Este ano, a Organização Internacional do Trabalho (OIT) assinala a data com um estudo de caraterísticas genéricas (abrangente) titulado "Towards pay equity: a comprehensive response to the gender pay gap". Para a OIT, "a segurança e saúde no trabalho são princípio e direito fundamental no trabalho", seguindo o que inscreve a Declaração Universal dos Direitos Humanos. Este estudo diz-nos que, para trabalho igual, as mulheres recebem menos 20% que os homens, e denuncia barreiras com que as mulheres se deparam "no acesso à saúde e a rendimentos". São mais atingidas as que têm filhos, as que pertencem a agregados familiares de baixos rendimentos, as que estão na economia informal. "Em países de rendimentos elevados", também são atingidas as que ocupam "cargos de gestão e liderança".

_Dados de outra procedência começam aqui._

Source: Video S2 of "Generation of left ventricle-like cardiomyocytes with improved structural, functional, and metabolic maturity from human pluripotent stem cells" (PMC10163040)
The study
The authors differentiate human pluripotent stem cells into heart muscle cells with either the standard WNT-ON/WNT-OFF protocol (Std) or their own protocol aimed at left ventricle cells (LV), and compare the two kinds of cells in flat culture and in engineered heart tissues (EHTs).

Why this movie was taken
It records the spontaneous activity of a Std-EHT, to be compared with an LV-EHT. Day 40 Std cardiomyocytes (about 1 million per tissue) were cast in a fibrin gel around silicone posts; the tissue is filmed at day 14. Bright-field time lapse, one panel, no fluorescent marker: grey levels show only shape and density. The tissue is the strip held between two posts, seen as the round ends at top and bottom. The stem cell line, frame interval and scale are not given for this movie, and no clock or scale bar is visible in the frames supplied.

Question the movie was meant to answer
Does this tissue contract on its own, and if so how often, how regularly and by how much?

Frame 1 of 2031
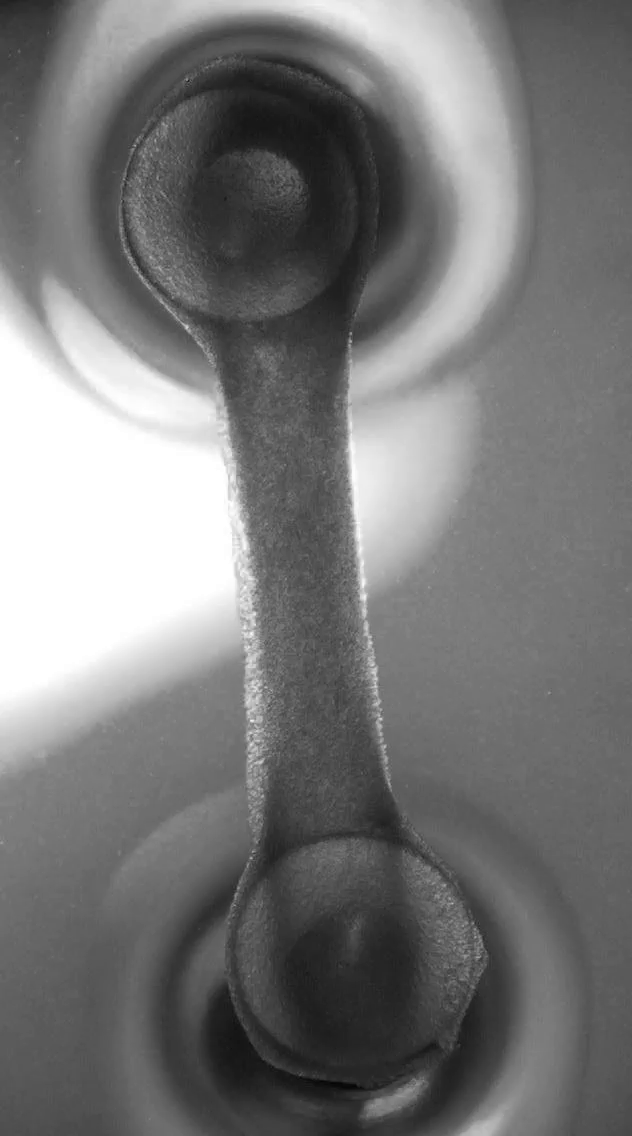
About a million stem-cell-derived heart muscle cells have rebuilt a fibrin gel into one strip of muscle anchored around two silicone posts. In such tissues generally, cells pull on and remodel the fibrin, and the tension between the posts aligns them lengthwise. Their immature membranes can depolarise without a nerve or electrode, through pacemaker currents, rhythmic calcium release and weak stabilising potassium current. Gap junctions spread each action potential, calcium entry triggers release from internal stores, and myosin shortens the sarcomeres; the flexible posts bend inward, store elastic energy and re-stretch the muscle as calcium is cleared. The recording asks whether this Std tissue fires on its own, how often and regularly, and how far it shortens.

After 14 days the tissue is well compacted: a dense, continuous band with well-defined edges, narrower between the posts than around them, and collars closed round both ends. That shape shows the cells have gathered the matrix and suggests standing tension along the strip; no tear or detachment is evident. Individual cells and sarcomeres cannot be resolved, so alignment is inferred. A single frame cannot say whether the muscle is resting or mid-beat, so this post spacing is only a provisional reference for later shortening.

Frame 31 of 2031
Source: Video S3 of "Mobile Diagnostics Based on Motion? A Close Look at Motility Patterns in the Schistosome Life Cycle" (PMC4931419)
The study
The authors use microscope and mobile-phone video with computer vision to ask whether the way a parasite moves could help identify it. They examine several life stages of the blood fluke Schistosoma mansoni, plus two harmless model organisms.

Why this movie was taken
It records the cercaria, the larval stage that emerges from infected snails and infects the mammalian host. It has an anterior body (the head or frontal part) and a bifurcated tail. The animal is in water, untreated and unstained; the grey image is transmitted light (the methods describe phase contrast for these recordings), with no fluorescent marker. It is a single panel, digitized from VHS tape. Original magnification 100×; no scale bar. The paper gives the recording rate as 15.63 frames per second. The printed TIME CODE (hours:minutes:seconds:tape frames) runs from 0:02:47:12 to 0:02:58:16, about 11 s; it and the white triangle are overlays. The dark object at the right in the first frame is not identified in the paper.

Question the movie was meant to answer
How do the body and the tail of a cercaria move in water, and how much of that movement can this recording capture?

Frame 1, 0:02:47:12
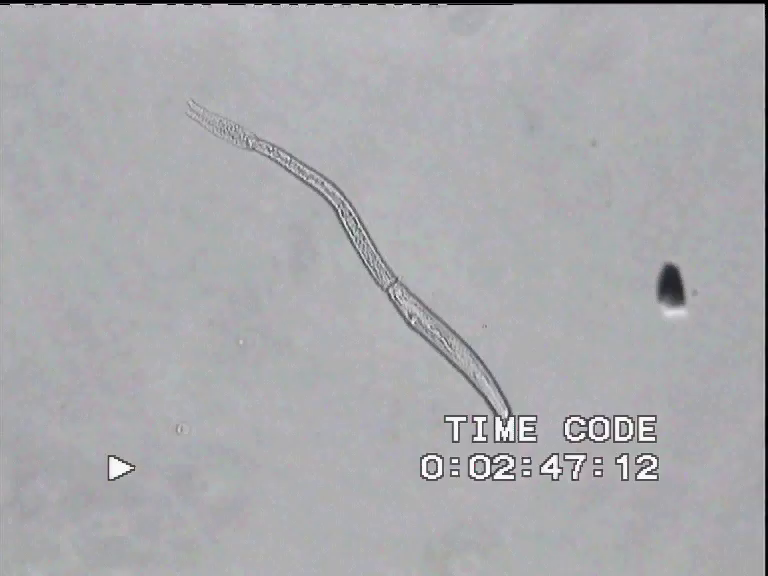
The cercaria is a non-feeding, short-lived larva built as two motor units joined at a narrow neck. The body carries the suckers, penetration glands and nervous system that the future adult worm needs, while the tail is a disposable motor that is shed at skin entry. From other work, the tail's fast, striated-like longitudinal muscle bends it from side to side, and its fork (the furcae) pushes on the water. Cercariae alternate bursts of mostly tail-first swimming with passive sinking, running on stored glycogen. The body's slower circular and longitudinal muscles lengthen, shorten and bend it, which serves for crawling and penetration. The movie tests how these two units move in water and whether video can keep up with the faster one.

Here the larva is intact, with its tail still attached at the constriction. The body is drawn out long and slender and curves gently toward its tapered front end, so its circular muscle is probably contracted. The tail stem holds a shallow S, as expected of a bending wave partway along it. The body outline is crisp, but the furcae, lying close together, are smeared into doubled lines, so the tail end was probably moving within a single video frame. One frame cannot show beat rate or swimming direction.

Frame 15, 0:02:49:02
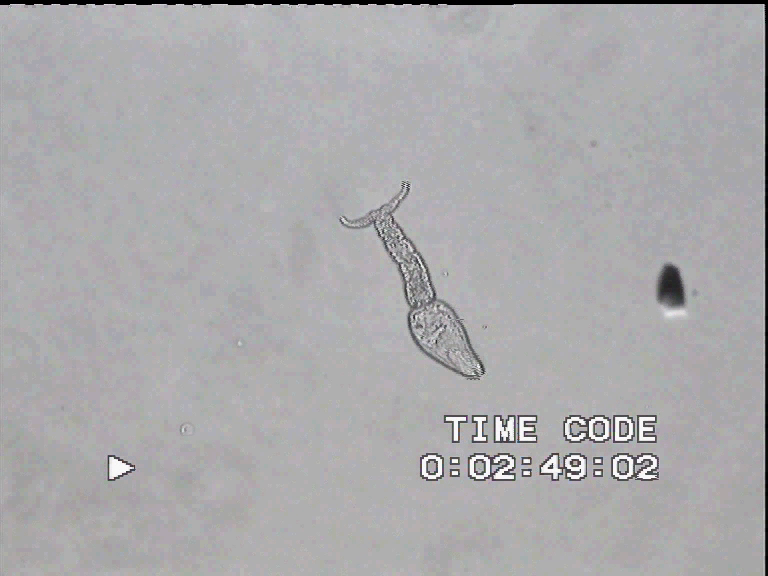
The larva switches from tail beating to a shortened, nearly still posture in under two seconds. At first the whole tail stem appears in two or more crossing positions within one video frame. That supports the earlier reading of fast bending, but this recording undersamples it, so beat rate cannot be read.

The furcae, held together at 47:17, open to roughly a right angle by 47:24 and stay spread while the stem still bends at 48:05, so the fork changes posture within a beating bout. The body meanwhile shortens to roughly half its length and becomes pear-shaped, as longitudinal muscle would do against relaxing circular muscle; its front tip retracts toward a nearly stationary neck. A ring that briefly shows in it is probably the ventral sucker.

Within about half a second after 48:08, the tail stem also halves in length, thickening and wrinkling, which favours real contraction over simple tilt. The longitudinal muscle that bends the tail when its sides alternate probably now contracts on both sides together, pulling the fork toward the neck with little net travel. Finally the body's front end tapers and re-extends while the tail stays short, so the two units can act independently.

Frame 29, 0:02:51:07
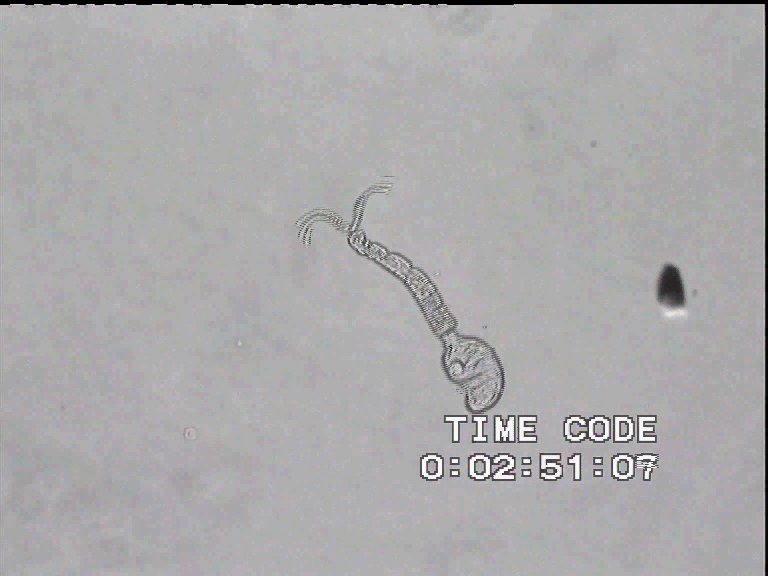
The larva repeats its tail shortening, so the compact tail is a brief, reversible state, and then pulls itself headward. The stem lengthens and blurs into two positions, shortens again within about half a second, then stays short and wrinkled until about 50:12 before re-extending. This supports alternation between side-to-side bending and contraction on both sides together.

Meanwhile the body draws out, becoming at least half again as long, though the time code partly covers its front tip. Circular muscle squeezing the fluid-filled tissues probably drives this. The body then collapses within about half a second and folds to one side. A ring reappears on the concave side; if it is the ventral sucker, as suggested earlier, the fold is a ventral flexion, with longitudinal muscle contracting more strongly there.

This collapse differs from the first: between 50:17 and 51:07 the neck moves headward by most of a shortened body length, while the front tip draws back much less. The rear is thus pulled toward the head, as in an inchworm step, and without sustained tail beating. Temporary grip by the front end could explain it, but attachment is not visible. The furcae now spread and blur again.

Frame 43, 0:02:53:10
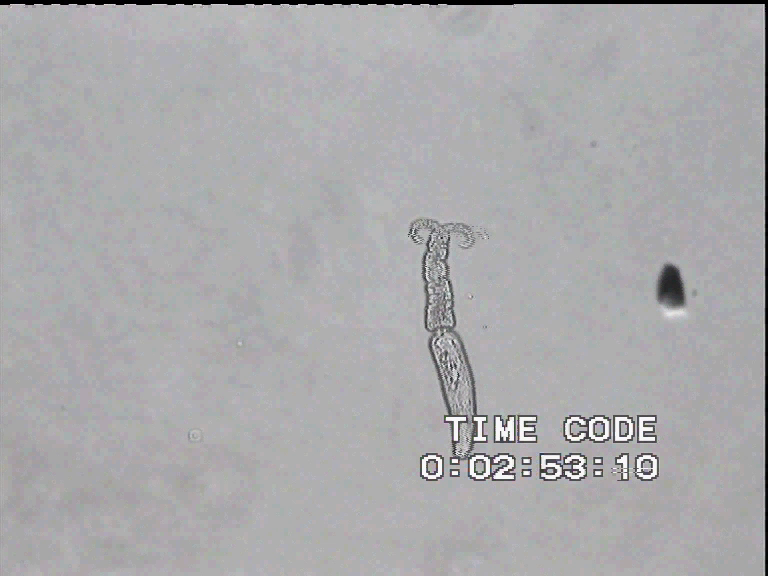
The larva now uses its two motors separately: the tail stem shortens and holds, while the body keeps cycling. By about 51:13 the stem is again thick and wrinkled, and it stays so for nearly two seconds, much longer than in the previous cycle. This supports sustained contraction of longitudinal muscle on both sides, though failure to re-lengthen passively is also possible.

Meanwhile the body uncurls, reaches toward the side opposite its earlier fold, shortens to a plump oval within about a third of a second, then takes roughly twice as long to draw out straight. It narrows as it lengthens, as expected of a near-constant-volume body squeezed by circular muscle. The reversed bend suggests unequal longitudinal contraction can switch sides, unless the larva rolled.

The furcae first splay, then curl back toward the body with blurred tips while the stem length barely changes, so they probably bend with their own muscle. The neck hardly travels: this is posturing, not swimming.

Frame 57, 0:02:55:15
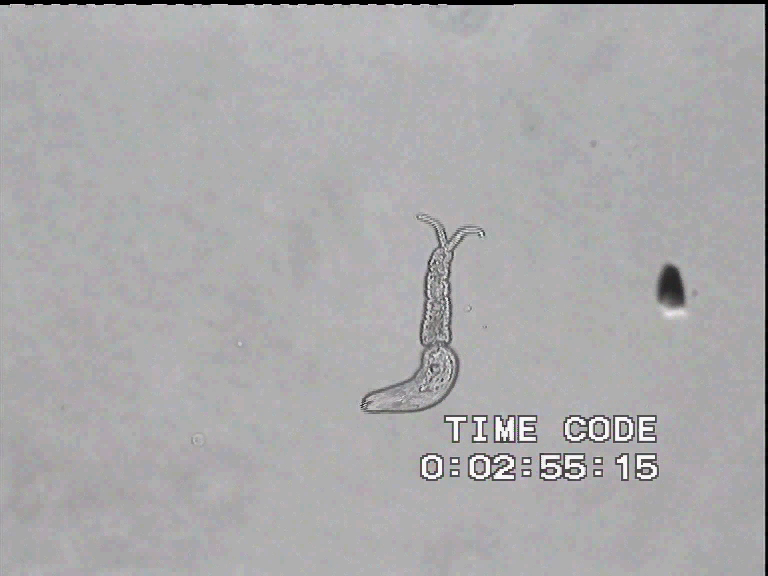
The larva keeps posturing, and its body now cycles faster and redirects its reach. The body collapses from a slender cylinder to a plump oval in under half a second, partly re-extends, shortens again, then bends and draws out almost at right angles to the tail. This final extension takes only about a third of a second, so the slower extension noted earlier is not a fixed rule. Circular squeezing combined with stronger longitudinal contraction on the concave side would both lengthen and steer the front end. The bend lies near a small ring, possibly the ventral sucker.

The tail stem first lengthens and thins, mainly toward the fork, then shortens within half a second and remains wrinkled. This weakens the idea that it had simply failed to re-lengthen, and suggests muscle tone can vary along it.

The furcae stay curled while the stem lengthens and shortens, then open, supporting separate control. The neck shifts little, and no sustained tail beating appears.

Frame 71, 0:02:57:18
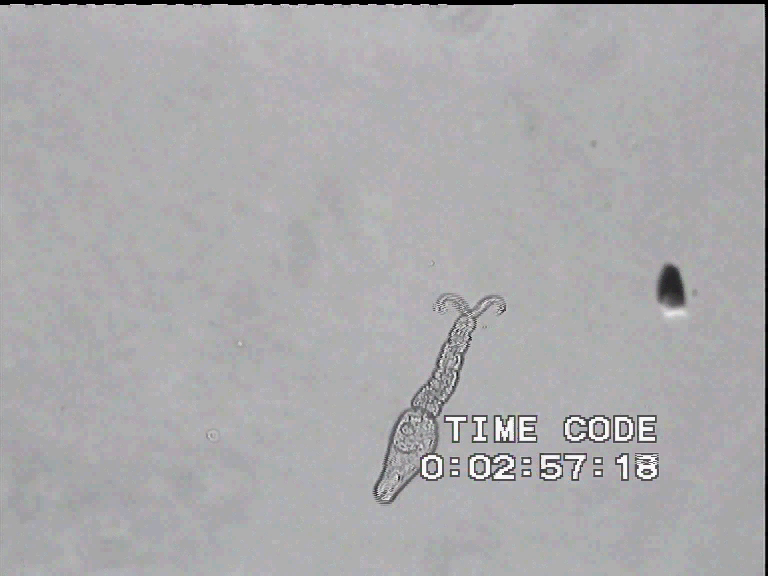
The larva breaks out of posturing into a bout of tail bending about a second long, then returns to the compact state. The body first straightens and reaches forward. The tail stem extends by 56:05, and until about 57:06 it appears in two or more separated positions within single video frames. Its side-to-side muscle is therefore probably alternating again, too fast here to count beats. Unlike in the first bout, the furcae stay mostly together and trail. The body also doubles, probably counter-swinging against the tail.

The body shortens while the tail is still bending, so the two units overlap. By 57:11 both are short: the body is plump with a clear ring, probably the ventral sucker, and the stem is wrinkled. The stem then shortens further as the furcae curl and the body's front end narrows and extends.

As in the earlier step near 51 s, the neck advances by most of a shortened body length, toward the head. Along the body axis the front tip holds its place while the rear is drawn up to it. It also swings sideways by nearly a quarter of an extended body length, which argues against a firm, continuous grip by the oral sucker. Slipping contact is possible, and thrust from the beating tail may contribute. In other work, cercariae 'head-pull', drawn forward by the extended head (PMC9495596).

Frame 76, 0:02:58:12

Num outro estudo disponibilizado ontem pelo CoLABOR observa-se que, no nosso país, persistem outras "desigualdades significativas na qualidade do emprego. As mulheres apresentam níveis mais elevados de subemprego e de sobrequalificação", problema que pode estar a agravar-se face às limitações do perfil de especialização da economia e à desvalorização de salários e carreiras na Administração Pública. Além disso, observa-se que as desigualdades de género "mantêm uma natureza estrutural e sistémica, refletindo assimetrias sociais muito mais amplas".
Aquele estudo da OIT confirma que o progresso alcançado nas últimas décadas foi muito lento à escala global e que a utilização crescente de novos instrumentos de trabalho e de novas formas da sua organização e prestação vindos da digitalização, da robotização e da inteligência artificial, estão a ampliar a exploração da maioria dos trabalhadores, quando podiam dar origem a trabalho menos penoso, mais criativo e muito mais bem remunerado. Na economia das plataformas, os algoritmos utilizados no recrutamento e organização dos trabalhadores estão a promover baixas remunerações e precariedades e a introduzir fundamentos e mecanismos que discriminam mais as mulheres.
Mais uma vez a OIT nos alerta para o facto de os baixos salários, a precariedade e a informalidade económica afetarem negativamente as finanças públicas e, muito em particular, os sistemas de proteção social, ampliando a pobreza. O neoliberalismo económico faz orelhas moucas.
Este Dia Internacional da Mulher desafia-nos, pois, ao combate ao pacote laboral do Governo, a indignarmo-nos com os atropelos ao SNS, designadamente na área da obstetrícia, a denunciar as maldades das políticas migratórias da extrema-direita, credibilizadas pelo Governo.